Many companies believe that they can evade relevant tax risks and responsibilities if they just complete their tax deregistration before the competent tax authority discovers their tax violations or formally imposes tax penalties. However, this view is incorrect.

In fact, it is not uncommon for companies to be audited by tax authorities after their deregistration due to unsettled tax issues. If the competent tax authority finds suspicious tax activity by the company in the follow-up supervision, even if the company has completed the deregistration procedures, the competent tax authority still has the power to audit the company and make administrative penalties.

Audit Case Study:

Company A is engaged in the leasing business, incorrectly calculated and paid VAT at the rate of 3%, and under-reported its income, resulting in a cumulative underpayment of VAT and surtax of more than RMB 300,000. Company A subsequently completed its tax deregistration. When the tax authority discovered this, it issued a tax disposal decision to Shareholder B, the major shareholder of Company A, ordering B to pay the unpaid VAT and surtax and late fees according to its investment ratio.
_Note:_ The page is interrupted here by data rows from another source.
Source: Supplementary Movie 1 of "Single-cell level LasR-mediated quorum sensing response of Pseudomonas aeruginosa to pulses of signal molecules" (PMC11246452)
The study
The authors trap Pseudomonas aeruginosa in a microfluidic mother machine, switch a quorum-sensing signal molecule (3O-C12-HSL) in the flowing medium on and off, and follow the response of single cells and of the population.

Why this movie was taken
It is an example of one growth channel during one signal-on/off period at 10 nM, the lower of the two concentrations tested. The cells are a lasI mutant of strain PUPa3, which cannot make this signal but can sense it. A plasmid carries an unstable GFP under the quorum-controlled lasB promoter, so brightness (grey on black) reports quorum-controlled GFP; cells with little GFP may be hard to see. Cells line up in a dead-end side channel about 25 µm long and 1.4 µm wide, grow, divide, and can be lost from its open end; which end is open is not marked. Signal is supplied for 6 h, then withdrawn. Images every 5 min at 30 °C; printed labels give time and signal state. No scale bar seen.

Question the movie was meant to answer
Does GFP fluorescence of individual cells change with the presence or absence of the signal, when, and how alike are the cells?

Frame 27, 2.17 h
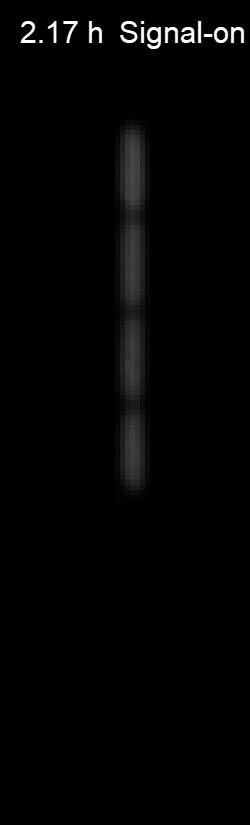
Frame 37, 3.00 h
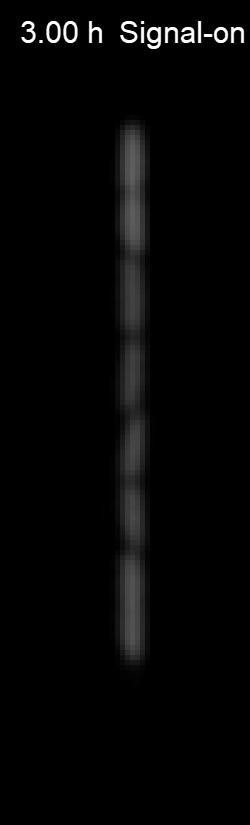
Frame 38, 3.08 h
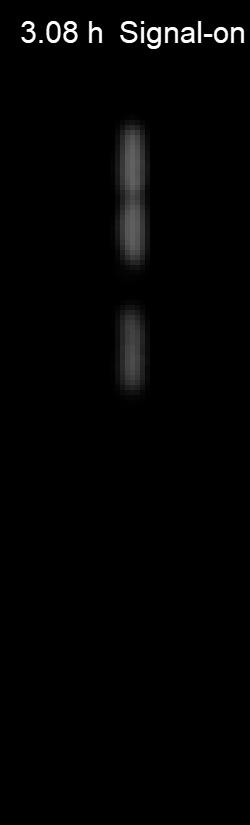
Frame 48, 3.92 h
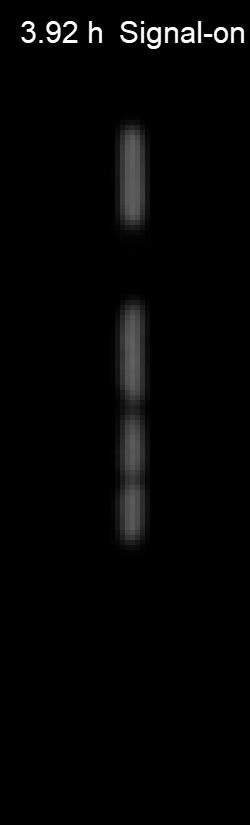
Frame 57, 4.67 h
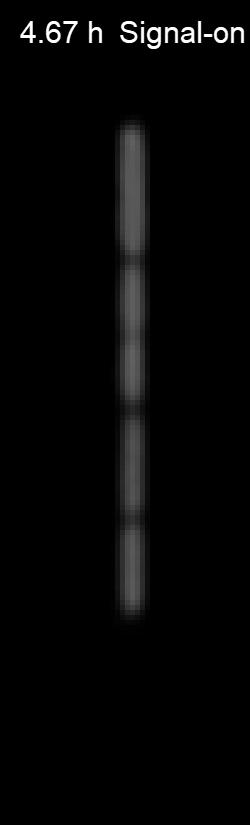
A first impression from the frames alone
Length at division rises while the signal is on, then falls by nearly half after withdrawal. Seen: in the closed-end lineage, septating length grows by roughly a third from about 1.4 h through 3.0 h to 5.2 h. It is then much shorter at about 7.4 h and 8.75 h. The next cell dividing at 10.67 h is only about half the 5.2 h length. Divisions also come faster for a while: cycles of about two hours around 3.0-5.3 h become about 1.0-1.4 h after withdrawal. The closed-end lineage elongates about equally fast from 5.25 to 7.25 h, so the first shrinkage is not simply slower growth. Dimming shortens apparent cell ends, but only by a small part of this change. Inference: cells may divide reductively as quorum output or reporter burden is relieved, or division may catch up after a delay under signal. A hidden change in medium or nutrients is also possible. The notes mention cycle timing but not this trend in size.

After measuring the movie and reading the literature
Cells divide shorter after signal removal, cause unproven
In this one channel bacteria divided at clearly shorter lengths after the signal was removed than before, but the rise under signal is seen only in the innermost lineage, and nothing available separates signal removal from a general decline in growth conditions or a disturbance at the medium switch.

The fall in length at division is real in this channel. The rise is limited to one lineage, and the cause cannot be told, because no channel without signal and no lasR mutant was filmed.

The movie's brightest cells sit on a grey ceiling between about frames 40 and 86, which hides young septa. Timed on the unclipped flanks, the innermost cell divides at about 23, 25, 28, 27, 21 and 17 native pixels at 1.4, 2.9, 4.9, 6.4, 7.4 and 8.75 h. That is a rise of a quarter and a fall of about 40%. The 6.4 h division, missed by the first reader, is still long 25 minutes after withdrawal. Growth is 0.41-0.48 per hour until frame 89 and fades to almost zero by 11 h, so the first shortening is not slow growth.

Counting other cells changed my view. Seven of eight non-mother divisions under signal are longer than all ten afterwards (means 20.8 and 16.4; 22.8 and 18.7, n=5 and 9, at a stricter setting). Among them length neither rises nor falls while signal is on. So the drop is shared and rather step-like, while the rise is not shared. These are related cells in one channel, effectively one experiment.

The paper's averages point the other way. Fig. S7 shows mean length at 10 nM peaking near 2.5-3 h and falling with no clear step at 6 h, with elongation declining from the start. At 1 µM cells shorten under signal and stay short. S7 includes only cells bright enough to segment, which may bias its early part. In movie 2 the second withdrawal brings no drop at any of three settings (15.0-15.6 to 15.8-16.2 pixels); the first depends on the setting.

I therefore put a general decline of growth conditions first (about 50%), with a long cycle and short cycles after it in the innermost lineage. Its weakness is the step. A disturbance at the syringe change is next (about 20%; a 1 pixel shift at frames 74-75), then relief from quorum output or GFP burden (about 15%), chance in one family (10%) and clipping (5%). Short cycles with little added size before growth slows are what a model predicts for nutrient downshift (PMC10163005), but no nutrient change is known here.

Mean length over time is in the paper; length at division is not in anything I opened. Left as new is a sharper drop in one channel. A signal-free channel with an independent cell marker would settle it.

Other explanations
1. Disturbance or altered supply at the syringe switch, about 20%. For: the step falls between 6.4 and 7.1 h; 1 px shift at frames 74-75; near-synchronous short divisions. Against: listed media differ only in signal; no clear step in S7; no drop at movie 2's second switch. Not tested directly.
2. Relief of quorum output or GFP burden, about 15% (raised after the count). For: 7 of 8 signal-on non-mother divisions exceed all 10 later ones, and growth is unchanged at first. Against: no rise with time in non-mother cells while GFP climbs; 1 µM cells, with more output, are shorter on average (S7); no drop at movie 2's second withdrawal; GFP still high at 7.3 h.
3. Chance in one related family (delay, then catch-up), about 10%. For: one channel, clonal cells; rise in one lineage only. Against: shortening persists to 10.6 h.
4. Clipping and dimming alone, about 5%. For: the cap ends as the lengths fall. Against: early unclipped divisions (before frame 36) are 19.5-21 px, still longer than most late unclipped ones, and the flank series keeps the trend.
Light damage is a candidate within the leading account: 100 ms every 5 min at full lamp. Not tested; cells in movie 2 survive 44 h.

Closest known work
PMC11246452 (opened; source): mean cell length over time in 57 channels at 10 nM declines from about 3 h. Left as new: a per-division drop in one channel, larger and more step-like than the mean, and first at unchanged growth.
PMC10163005 (opened): model predicting that on nutrient downshift bacteria transiently divide sooner with less added volume. Same pattern as the mother's 7.4 h division; differs in species and in a known nutrient change.
PMC7193368 (opened): violet/blue (CFP) excitation arrests growth in B. subtilis, E. coli and Caulobacter; other species, wavelength and dose.
PMC13018629 and PMC8009875 (openings only): batch-culture size dynamics on moving between stationary and fresh medium.
Hits of checks showed no study linking LasR signal withdrawal to length at division.

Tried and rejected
My first version said outer cells under signal already divide as short as later ones, from two cells at 4.9 h. The full count contradicts this, 1 of 8 overlapping, and it is withdrawn. Swelling and slimming of inner cells is rejected as biology because grey levels are capped. Detectors of a check missed most non-mother divisions and were replaced by checks. Matching Movie 1 to S3 c10 failed. Movie 2's first withdrawal is not interpretable, as its result changes with the setting.

In this case, although the tax authority confirmed Company A's tax evasion after the completion of the tax deregistration, they still had the right to order the shareholders to pay the unpaid tax.
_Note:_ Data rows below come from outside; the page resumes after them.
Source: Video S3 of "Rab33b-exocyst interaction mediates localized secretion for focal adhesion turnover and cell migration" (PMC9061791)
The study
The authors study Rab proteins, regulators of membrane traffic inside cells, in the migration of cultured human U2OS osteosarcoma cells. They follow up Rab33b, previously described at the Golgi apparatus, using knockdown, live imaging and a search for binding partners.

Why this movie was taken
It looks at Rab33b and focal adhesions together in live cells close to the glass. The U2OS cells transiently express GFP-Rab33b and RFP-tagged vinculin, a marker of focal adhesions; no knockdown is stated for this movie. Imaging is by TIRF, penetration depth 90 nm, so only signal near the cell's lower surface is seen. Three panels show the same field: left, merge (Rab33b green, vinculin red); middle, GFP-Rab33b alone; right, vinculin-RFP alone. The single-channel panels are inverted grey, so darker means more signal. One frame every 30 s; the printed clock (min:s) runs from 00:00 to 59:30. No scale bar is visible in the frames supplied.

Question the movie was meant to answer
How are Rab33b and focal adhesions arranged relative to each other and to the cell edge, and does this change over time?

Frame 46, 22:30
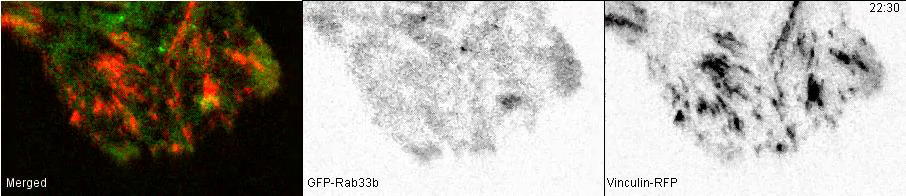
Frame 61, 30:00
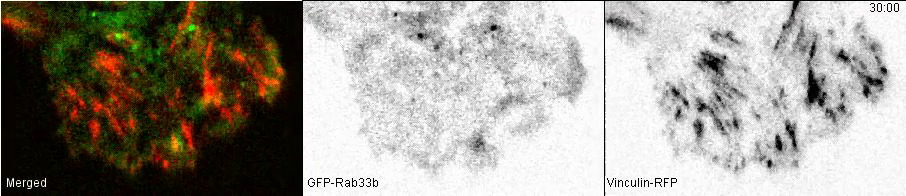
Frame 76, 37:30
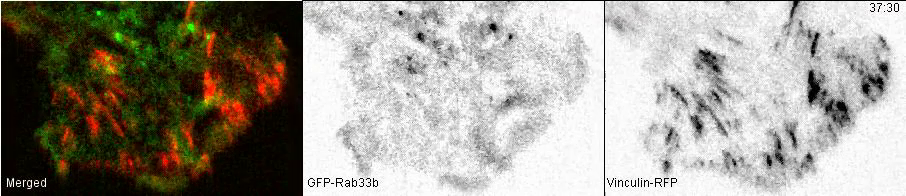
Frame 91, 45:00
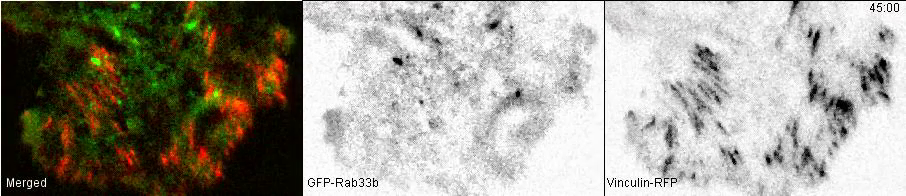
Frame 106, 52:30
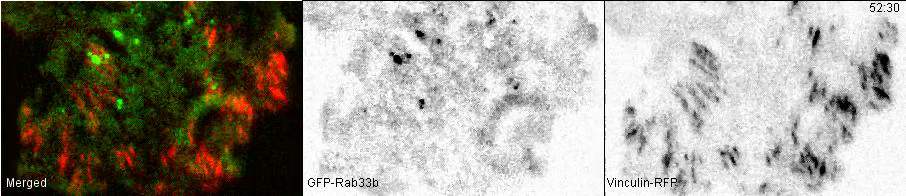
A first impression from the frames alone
A refilled notch is bridged over and leaves an enclosed, marker-poor lacuna that lasts about half an hour. Seen: the zone begins as the open recess between the forward lobe and the large plaque. By about 27:00-28:30 a thin marked strip joins the forward streak to the small adhesions beyond the large plaque. The ground behind it stays dark, with Rab33b near the level of bare glass, until 59:30. Known: cells can span non-adhesive gaps with bridging lamellae or arcs. Inference: two protruding arms may have closed around glass the ventral membrane never gripped, leaving an arch, or even a through-hole. The notes attribute the zone to lifted membrane but do not trace it to a trapped notch. A stable lacuna on apparently uniform glass, with a distinct border, would be a neat way for a cell to inherit its outline.

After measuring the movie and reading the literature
Rab33b-poor crescent marks the cell's old edge
In one migrating cell, a crescent almost free of Rab33b stays under the cell for about half an hour just outside a former cell edge, but faint vinculin signal crossed most of it before the bright strip in front formed, so it does not look like bare glass trapped between two closing arms.

A cell that advances unevenly has recesses in its outline. The first reader proposed that one recess was closed off by two protruding arms, leaving glass never gripped. The decisive test, a membrane dye or z-stack, does not exist for this movie. What can be tested is the order in which ground lit up.

A real structure is there. Below the large vinculin plaque lies a crescent, roughly 2 by 5 um, very poor in Rab33b. It starts as an open recess, is fronted by a strip that brightens from about frame 45, and is enclosed from frame 67 to the end. Late on, its Rab33b cannot be told from blur. Its inner border lies on the cell edge of frame 23 and shifts by no more than 5 px in the next 48 min. The other candidate, between plaque and right lobe, was covered first and then dimmed.

The trapped-notch account does poorly in the vinculin channel. Median arrival is frame 33 in the inner right crescent, 41 in the inner left, 48.5 at the strip and 62.5 further south, an order kept at every threshold tried. Closing arms would give the reverse. In the inner right, blur predicts 8-10 units at frames 36-44 where 20-33 are measured. An automatic search found one other recess that became enclosed; it too was lit before the ground in front of it, making 2 of 2, both in this cell.

Some measurements pull the other way. The inner left is less clear: 59-81% of its pixels lit before the strip and 10-26% never passed the higher thresholds, so a small skipped pocket remains possible. Inner-right vinculin later falls towards blur and falls relative to the cell body, which would suit later lifting. My first blur model did not show the excess, because it counted the zone itself as a source.

I favour ordinary protrusion from a paused edge (about 75%): a faint sheet goes out, adhesions form ahead, Rab33b fills in there, and dense ground behind keeps its outline. That the sheet is thin lamella is inference. Why Rab33b is scarce is untested; fresh ground elsewhere reaches a median of 30 units, the crescent 7.

The authors picture the region in Supplementary Figure 2a but mark vesicles only. The other three movies cannot test it. The nearest opened paper, PMC2535565, already has sheet-first advance with adhesions setting an inner boundary. What remains is one long-lived Rab33b-poor band in one cell, so interest is low.

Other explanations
1. Trapped, never-gripped glass (reader's arch or hole). For: Rab33b near glass; border equals old edge; open recess becomes enclosed. Against: vinculin 2 to 4 times predicted blur in the inner right from frame 34 to 61, and inside-out order in 2 of 2 recesses. About 5% for the whole crescent; about 20% that a small pocket in the left corner was skipped.
2. Covered first, then lifted later. For: inner-right vinculin falls from about 30 (frame 71) to about 15 (frames 111-117), and from 0.49 to 0.35 of body level, so bleaching or overall loss does not explain all of it. Against: inner-left rises from 0.31 to 0.60 of body. About 20%, compatible with the best explanation for the early frames.
3. Scattered light mimicking cover. Against: fitted blur 7-14 where 15-34 is measured in the inner right; contour advances as a front. About 5%; weaker exclusion in the inner left, where late signal is only 1.4 to 1.9 times blur.
4. Local coating defect. Not testable here; the vinculin veil crosses the border. Under 10%.

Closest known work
Nearest: PMC2535565 (opened, passages): in spreading cells adhesions first form in the lamellipodium and the lamellipodium/lamellum boundary advances to them. Same: sheet first, adhesions form ahead, adhesions define an inner boundary. Differs: it follows actin flow; no marker-poor band left at a former edge in the passages read.
PMC7511357 (opened, passages): protrusions bridge micron-scale gaps in patterned matrix. Same: sheet spanning ground between adhesions. Differs: engineered gaps.
PMC8185649 (opened, passages): WAVE complex at saddle curvature, self-straightening edges, sealing of transcellular holes. Same: concave edges fill. Differs: real holes, which are not supported here.
PMC4167701 (not opened, abstract only): lamellipodium advance and filopodia adhesion maturation; loosely related.
Left as new: only that Rab33b stays low for about half an hour in a band outside a former edge, in one cell. My 10 searches found no report of it.

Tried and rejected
Zone A as the lacuna: rejected, bright in both markers at frames 21-30 before dimming. First blur model took pixels inside the zone as sources and predicted vinculin near the measured level; this went against my reading and was refitted with the crescent excluded, where the excess appears. Most other late Rab33b-poor holes formed on ground once bright in Rab33b, so ordinary dimming is common in this cell. Persistently Rab33b-poor newly covered patches: 7 listed, including noise or edge patches, so low Rab33b on fresh ground is not unique to the crescent. The enclosed-recess search used a 40-frame look-back, so its listed end of the crescent at frame 89 is a limit of the method. One script failed and was rerun.

3) Recommendations on tax deregistration in the context of digital tax supervision

Given the increased supervision of tax deregistration by the tax authorities, we suggest WFOEs to continue to pay attention to the changes in China’s tax laws and regulations, to ensure that they complete their tax deregistration in compliance with the current regulations. Our suggestions are as follows:

a) Plan and prepare in advance

WFOEs should plan a liquidation schedule and determine the relevant liquidation timeline before initiating tax deregistration procedures. The company can learn the relevant laws and regulations in advance and ensure that all financial and tax documents are prepared and ensure that all taxes payable have been filed and settled. This planning can help the company quickly complete the pre-check for tax deregistration and avoid delays in the liquidation schedule.

b) Hire a professional tax consultant

An experienced and professional tax consultant can help ensure that the entire tax deregistration process is smooth and compliant with PRC laws and regulations, and provide one-stop services to minimize tax risks that may arise from the company’s unfamiliarity of the tax deregistration process.

c) Stay in communication with the competent tax authority

Consider assigning or appointing a liquidator in-charge to maintain communication with the competent tax authority to understand their position and attitude towards tax deregistration and obtain the latest tax policies. This will go a long way to quickly solve any questions and problems that arise during the tax deregistration process.

Conclusion

Tax deregistration is the most important step in shutting down a WFOE. This process requires compliance with complex laws and regulations, as well as multi-step tax deregistration. Through careful preliminary planning, guidance from a professional tax consultant team, and effective communication with the competent tax authority, WFOEs can more efficiently deal with the challenges and difficulties they face, avoid penalties, and ensure compliance with tax laws to minimize tax and legal risks during tax deregistration.